◆ Task instructions ◆
A word-for-word copy of the records below is needed, without the images.

◆ Supplied entries ◆

-- -- --

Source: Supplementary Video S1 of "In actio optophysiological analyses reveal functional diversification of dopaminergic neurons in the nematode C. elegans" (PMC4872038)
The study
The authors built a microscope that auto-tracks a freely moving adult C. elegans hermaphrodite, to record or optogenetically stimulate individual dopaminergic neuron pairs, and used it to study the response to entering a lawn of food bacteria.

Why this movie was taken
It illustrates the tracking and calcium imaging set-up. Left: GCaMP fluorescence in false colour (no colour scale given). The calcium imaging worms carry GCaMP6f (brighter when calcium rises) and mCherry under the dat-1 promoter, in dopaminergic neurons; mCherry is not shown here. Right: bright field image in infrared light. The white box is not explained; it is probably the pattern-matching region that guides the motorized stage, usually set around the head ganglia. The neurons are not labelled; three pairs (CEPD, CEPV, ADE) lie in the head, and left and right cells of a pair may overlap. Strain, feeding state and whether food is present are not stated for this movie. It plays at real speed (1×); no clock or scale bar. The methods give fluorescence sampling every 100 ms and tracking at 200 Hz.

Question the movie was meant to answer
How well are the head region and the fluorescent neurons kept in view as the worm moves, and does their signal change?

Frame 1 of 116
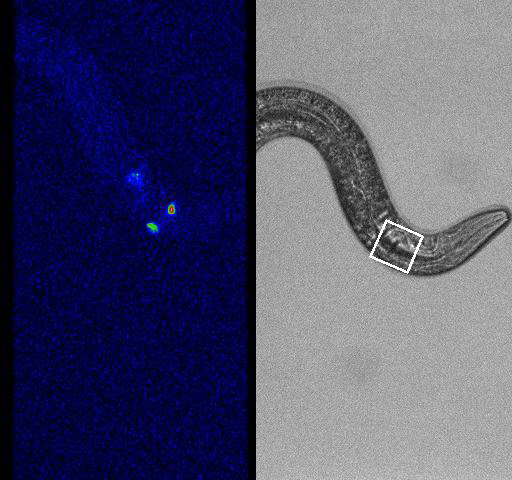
The dopaminergic neurons in this adult's head form a small mechanosensory system. From other work, the CEPD and CEPV cells send ciliated dendrites to the nose tip and ADE ends in the body wall farther back. Contact with the texture of bacteria activates them, and the dopamine they release slows locomotion. GCaMP6f brightens when calcium enters these cells, so the set-up can test whether their activity follows what the freely crawling worm meets.

The worm is now bent in two opposite curves, the posture of an undulating crawler, in which dorsal and ventral body-wall muscles contract alternately; worms crawl on their side, so these bends lie in the image plane. One frame cannot show its direction or speed. Its nose is extended, no lawn edge is evident, and the tracking box sits over the rear of the pharyngeal region.

Two compact GCaMP sources lie side by side across the head, one stronger than the other, probably CEP cell bodies. A weaker, blurred source lies behind them, possibly ADE out of focus, where a faint trunk glow, probably gut autofluorescence, begins. Without mCherry or a baseline, their brightness differences may reflect expression, focus or overlap of left and right cells as much as calcium.

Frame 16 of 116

-- -- --

◆ Response ◆
Source: Supplementary Video S1 of "In actio optophysiological analyses reveal functional diversification of dopaminergic neurons in the nematode C. elegans" (PMC4872038)
The study
The authors built a microscope that auto-tracks a freely moving adult C. elegans hermaphrodite, to record or optogenetically stimulate individual dopaminergic neuron pairs, and used it to study the response to entering a lawn of food bacteria.

Why this movie was taken
It illustrates the tracking and calcium imaging set-up. Left: GCaMP fluorescence in false colour (no colour scale given). The calcium imaging worms carry GCaMP6f (brighter when calcium rises) and mCherry under the dat-1 promoter, in dopaminergic neurons; mCherry is not shown here. Right: bright field image in infrared light. The white box is not explained; it is probably the pattern-matching region that guides the motorized stage, usually set around the head ganglia. The neurons are not labelled; three pairs (CEPD, CEPV, ADE) lie in the head, and left and right cells of a pair may overlap. Strain, feeding state and whether food is present are not stated for this movie. It plays at real speed (1×); no clock or scale bar. The methods give fluorescence sampling every 100 ms and tracking at 200 Hz.

Question the movie was meant to answer
How well are the head region and the fluorescent neurons kept in view as the worm moves, and does their signal change?

Frame 1 of 116
The dopaminergic neurons in this adult's head form a small mechanosensory system. From other work, the CEPD and CEPV cells send ciliated dendrites to the nose tip and ADE ends in the body wall farther back. Contact with the texture of bacteria activates them, and the dopamine they release slows locomotion. GCaMP6f brightens when calcium enters these cells, so the set-up can test whether their activity follows what the freely crawling worm meets.

The worm is now bent in two opposite curves, the posture of an undulating crawler, in which dorsal and ventral body-wall muscles contract alternately; worms crawl on their side, so these bends lie in the image plane. One frame cannot show its direction or speed. Its nose is extended, no lawn edge is evident, and the tracking box sits over the rear of the pharyngeal region.

Two compact GCaMP sources lie side by side across the head, one stronger than the other, probably CEP cell bodies. A weaker, blurred source lies behind them, possibly ADE out of focus, where a faint trunk glow, probably gut autofluorescence, begins. Without mCherry or a baseline, their brightness differences may reflect expression, focus or overlap of left and right cells as much as calcium.

Frame 16 of 116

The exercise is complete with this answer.